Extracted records
━━━━━━━━━━━━━━━━━━━━━━━━━━━━━━
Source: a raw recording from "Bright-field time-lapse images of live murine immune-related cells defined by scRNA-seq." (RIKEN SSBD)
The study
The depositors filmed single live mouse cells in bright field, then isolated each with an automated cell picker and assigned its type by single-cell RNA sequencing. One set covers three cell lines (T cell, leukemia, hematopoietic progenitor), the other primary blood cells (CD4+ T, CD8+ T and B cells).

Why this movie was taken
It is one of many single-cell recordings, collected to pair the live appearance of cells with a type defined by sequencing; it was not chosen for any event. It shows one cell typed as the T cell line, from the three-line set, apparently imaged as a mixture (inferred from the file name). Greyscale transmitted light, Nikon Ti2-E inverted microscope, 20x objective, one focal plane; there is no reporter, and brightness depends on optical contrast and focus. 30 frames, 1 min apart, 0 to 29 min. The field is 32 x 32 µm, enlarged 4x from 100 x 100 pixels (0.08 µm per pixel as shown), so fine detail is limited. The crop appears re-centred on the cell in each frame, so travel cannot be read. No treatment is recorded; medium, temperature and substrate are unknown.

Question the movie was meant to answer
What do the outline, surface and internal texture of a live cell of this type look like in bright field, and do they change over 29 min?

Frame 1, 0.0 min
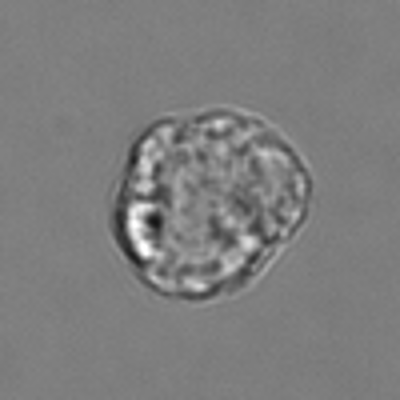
This is a single mouse cell, later typed by sequencing as the T cell line. A T cell's outline is set by an actin-myosin cortex beneath the plasma membrane: cortical tension rounds the cell, while local actin assembly or weakening of the cortex pushes out ruffles, lamellae or blebs. Inside, a large nucleus usually leaves only a limited cytoplasm for mitochondria, vesicles and the Golgi. With no reporter and no recorded treatment, the movie tests how much the unperturbed surface and interior remodel over 29 min.

The cell is now rounded but not spherical, about 15 µm across. That is much larger than a resting primary T cell (roughly 6-7 µm in mouse) and fits a growing line. Its continuous, sharp boundary suggests an intact membrane. The cortex is uneven: a broad lobe bulges from one flank, and beside it a thin, low-contrast membrane sheet spans a notch, probably a small lamella or fold. The finer-textured centre is probably the nucleus, though no envelope is resolved. Coarser, refractile material fills the periphery, most strongly opposite the lobe, where a bright crescent borders a dark spot, perhaps clustered organelles, a vacuole or a lipid droplet. One frame cannot show whether the cell is polarised for movement or merely irregular.

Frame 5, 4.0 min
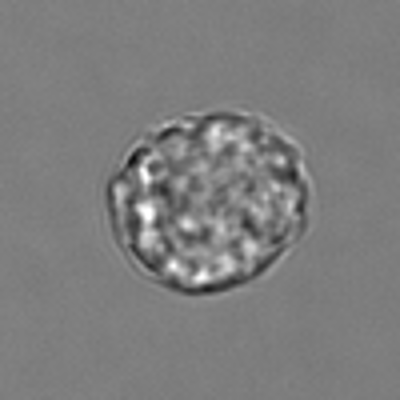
The T cell is remodelling its cortex locally within a minute or so, without settling on a front. The flank lobe and its membrane sheet subside over the first two minutes, while a small ruffle or bleb stands out from a neighbouring stretch of edge at 2 min and merges into a blunt shoulder by 3 min. The cell is nearly round at 2-3 min, about 15 µm each way, then widens again to about 16 by 15 µm at 4 min, with a thin pale margin and shallow scallops on the side opposite the original lobe. Such turnover suits brief actin-driven protrusion or local cortical weakening, followed by myosin-driven retraction, though bright field cannot separate these. Projected area dips by less than a tenth and recovers, so there is no sign of lasting swelling or shrinkage.

Inside, a compact dark body is sharpest at 1 min, faint at 2 min, and stands out with a bright surround at 3 min, nearer the upper flank. If it is one body, a single droplet or vacuole fits better than an organelle cluster. The inner pattern stays recognisable from 1 to 2 min with only slight rotation, so a large roll does not explain the loss of the lobe in that minute. The coarser texture crossing the probable nuclear region by 4 min could reflect organelle movement, cell rolling or a focus shift.

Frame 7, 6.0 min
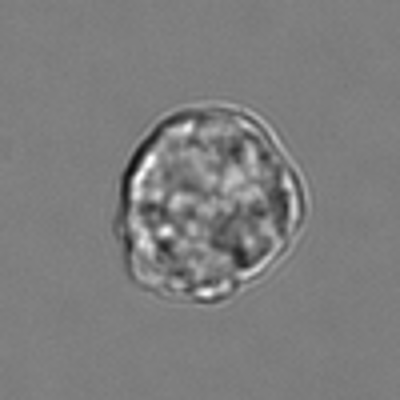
The T cell is still redistributing its cortex rather than settling into a stable round shape. At 5 min shallow lobes and notches break up much of its edge. By 6 min the upper flanks have smoothed into long arcs, while small bulges persist along the lower edge. The longer axis has turned by about 30 degrees, from mostly crosswise toward upright, with little change in projected size, which fits redistribution of cytoplasm or rolling better than swelling.

On the flank facing right, a thin, clear margin now lies outside the granular interior. It could be a broad, shallow bleb or lamella that excludes organelles, though edge refraction may exaggerate it. Myosin tension probably smooths some stretches while weaker cortex or actin assembly lets others bulge; one frame of this asymmetry does not establish a front and rear.

The internal texture changes so much each minute that organelles cannot be tracked. Several bright-dark pairs appear at 5 min, so the cell may hold several droplets or vacuoles, or the pairs may be out-of-focus granules.

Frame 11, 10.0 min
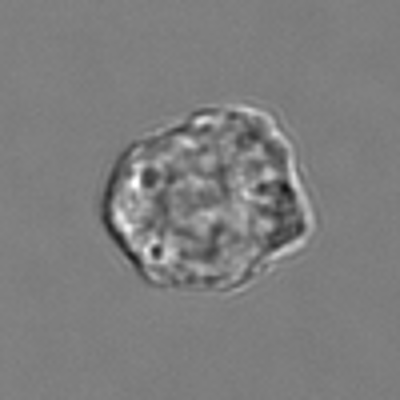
The T cell rounds up, then loses that symmetry within a single minute, so its cortex is repeatedly reshaped rather than relaxing. At 7 min it is nearly circular apart from a blunt right flank, about 15 µm across, and at 8 min only small peaks interrupt its edge. By 9 min a broad, blunt lobe extends left and the cell is already stretched crosswise to nearly 17 by 15 µm, its sharpest departure from a circle so far. At 10 min it is as long, and the right flank now forms an angular corner between shallow concavities. Projected area barely changes. Cortical tension probably dominated during rounding, before local weakening or actin assembly let these regions extend. Dark granular material reaches into the corner, so it is not an organelle-free bleb. The clear right margin seen at 6 min did not persist as a stable front.

At 7-8 min a smoother central region lies among coarser peripheral material, supporting a central nucleus surrounded by organelles, although the thick dark edge at 7 min suggests a focus change. Two compact dark bodies at 10 min could be vacuoles or droplets, but neither can be traced confidently.

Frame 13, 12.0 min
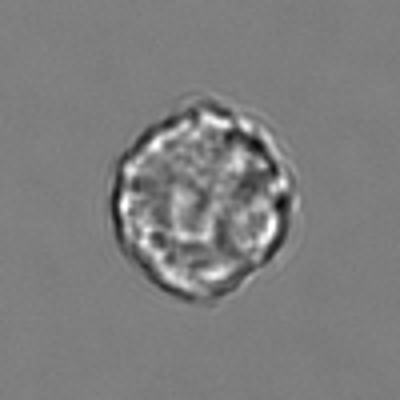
The T cell takes back the angular corner within a minute, so that extension was transient, not the start of a stable front. By 11 min the right flank is convex, while a broad dome above and a blunt corner at left remain. By 12 min these too have been reduced, leaving a small peak at the top and a shallow notch at lower right. The width has fallen from nearly 17 to about 15 µm, but the height has risen from about 15 to about 16 µm, so the cell is only partly rounded and its longer axis has swung from crosswise to upright. With projected area unchanged, this fits cytoplasm shifting as tension, probably myosin-driven, draws in the sides and a different part of the cortex yields; rolling could also contribute to the changed silhouette.

At 11 min several small dark bodies line a crescent between the left edge and a curved boundary around smoother central material. This fits organelles or droplets in cytoplasm squeezed beside a large nucleus. The boundary is not recognisable at 12 min, when the outline also thickens, so rotation or a focus change may have hidden it.

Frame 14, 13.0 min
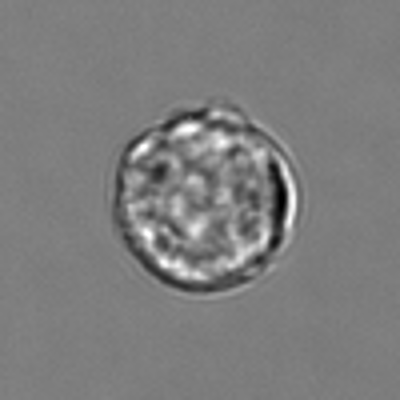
The T cell continues the rounding begun after 10 min, so cortical tension still seems to be winning over protrusion. The notch at lower right has filled in, and the long axis shortens from nearly 16 to about 15 µm, leaving the cell almost circular with no clear sign of swelling. The cortex is not uniform, though: the single peak at the top has given way to shallow scallops and a small pale cap, probably a low bleb or membrane fold where the cortex is locally weaker or actin is assembling.

On the right flank, a smooth bright rim now lies outside a thick dark crescent. This could be a thin, organelle-free bulge like the one suspected at 6 min, but refraction at a tilted edge could produce the same pair.

A small dark body near the lower-left edge keeps nearly the same place from 12 min, so it may be one vacuole or droplet, arguing against a large roll over this minute. The remaining texture still cannot be matched.

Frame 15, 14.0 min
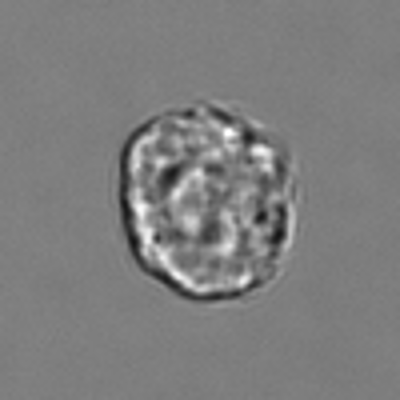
The T cell loses its near-circular shape within a minute, so this rounding, like the one at 7-8 min, is not a resting state. It narrows slightly to about 14 µm and lengthens to about 15.5 µm. The left flank flattens, with a shallow dent below it, while the upper-right flank breaks into small scallops and a faint outer fringe. Meanwhile the scallops at upper left smooth out and the pale cap flattens. Uneven cortical activity therefore seems to have shifted around the edge, probably through myosin tightening some stretches while weaker cortex or new actin lets others ruffle or bleb.

The dark crescent on the right flank fragments and its rim thins, so the suspected organelle-free bulge was either short-lived or largely refraction.

Inside, curved bright edges partly enclose a central region, perhaps part of the nuclear boundary or a fold. The dark bodies at upper and lower left lie near their 13 min positions, arguing weakly against a large roll, though their shapes have changed.

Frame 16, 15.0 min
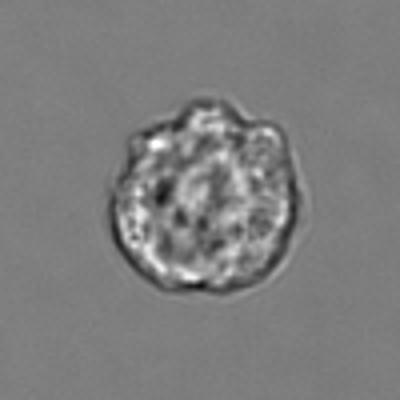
The T cell resumes protruding, this time at three neighbouring sites along its upper side, while the lower side stays a smoother arc. A rounded knob about 5 µm wide and 2 µm tall now stands at the top, where the edge was low at 14 min. It is flanked by a blunt shoulder at upper right and a small corner at upper left. Bright, textured material reaches into the knob and fine granules fill the shoulder, so neither is a clear, organelle-free bleb. Blebs in other cells typically expand for 10-30 s (PMC4632591), but cytoplasm can also follow actin-driven protrusion, and a one-minute gap cannot separate these. The indentations between them probably mark stiffer or more contracted cortex.

The flattened left flank bulges again and the width recovers to nearly 16 µm. The projected area rises by about 8%; in a single view this can come from new protrusions and slight flattening, so it does not establish a gain in volume.

The inner pattern is recognisable from 14 min, turned by less than 10 degrees and displaced about 1 µm away from the knob relative to the outline, so a large roll is unlikely to have brought the knob into view. The elongated dark body at left, probably the same one, lies 1.5-2 µm lower. Several smaller dark bodies now sit in an arc below a paler central region, possibly vesicles or droplets around the nucleus, though a focus change could have revealed them.

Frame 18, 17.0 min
━━━━━━━━━━━━━━━━━━━━━━━━━━━━━━
TO DO:
Of the records above, print only the lines from the one containing "Frame 14, 13.0 min" through the one containing "The dark crescent", inclusive and unaltered, leaving out pictures.

ANSWER AREA:
Frame 14, 13.0 min
The T cell continues the rounding begun after 10 min, so cortical tension still seems to be winning over protrusion. The notch at lower right has filled in, and the long axis shortens from nearly 16 to about 15 µm, leaving the cell almost circular with no clear sign of swelling. The cortex is not uniform, though: the single peak at the top has given way to shallow scallops and a small pale cap, probably a low bleb or membrane fold where the cortex is locally weaker or actin is assembling.

On the right flank, a smooth bright rim now lies outside a thick dark crescent. This could be a thin, organelle-free bulge like the one suspected at 6 min, but refraction at a tilted edge could produce the same pair.

A small dark body near the lower-left edge keeps nearly the same place from 12 min, so it may be one vacuole or droplet, arguing against a large roll over this minute. The remaining texture still cannot be matched.

Frame 15, 14.0 min
The T cell loses its near-circular shape within a minute, so this rounding, like the one at 7-8 min, is not a resting state. It narrows slightly to about 14 µm and lengthens to about 15.5 µm. The left flank flattens, with a shallow dent below it, while the upper-right flank breaks into small scallops and a faint outer fringe. Meanwhile the scallops at upper left smooth out and the pale cap flattens. Uneven cortical activity therefore seems to have shifted around the edge, probably through myosin tightening some stretches while weaker cortex or new actin lets others ruffle or bleb.

The dark crescent on the right flank fragments and its rim thins, so the suspected organelle-free bulge was either short-lived or largely refraction.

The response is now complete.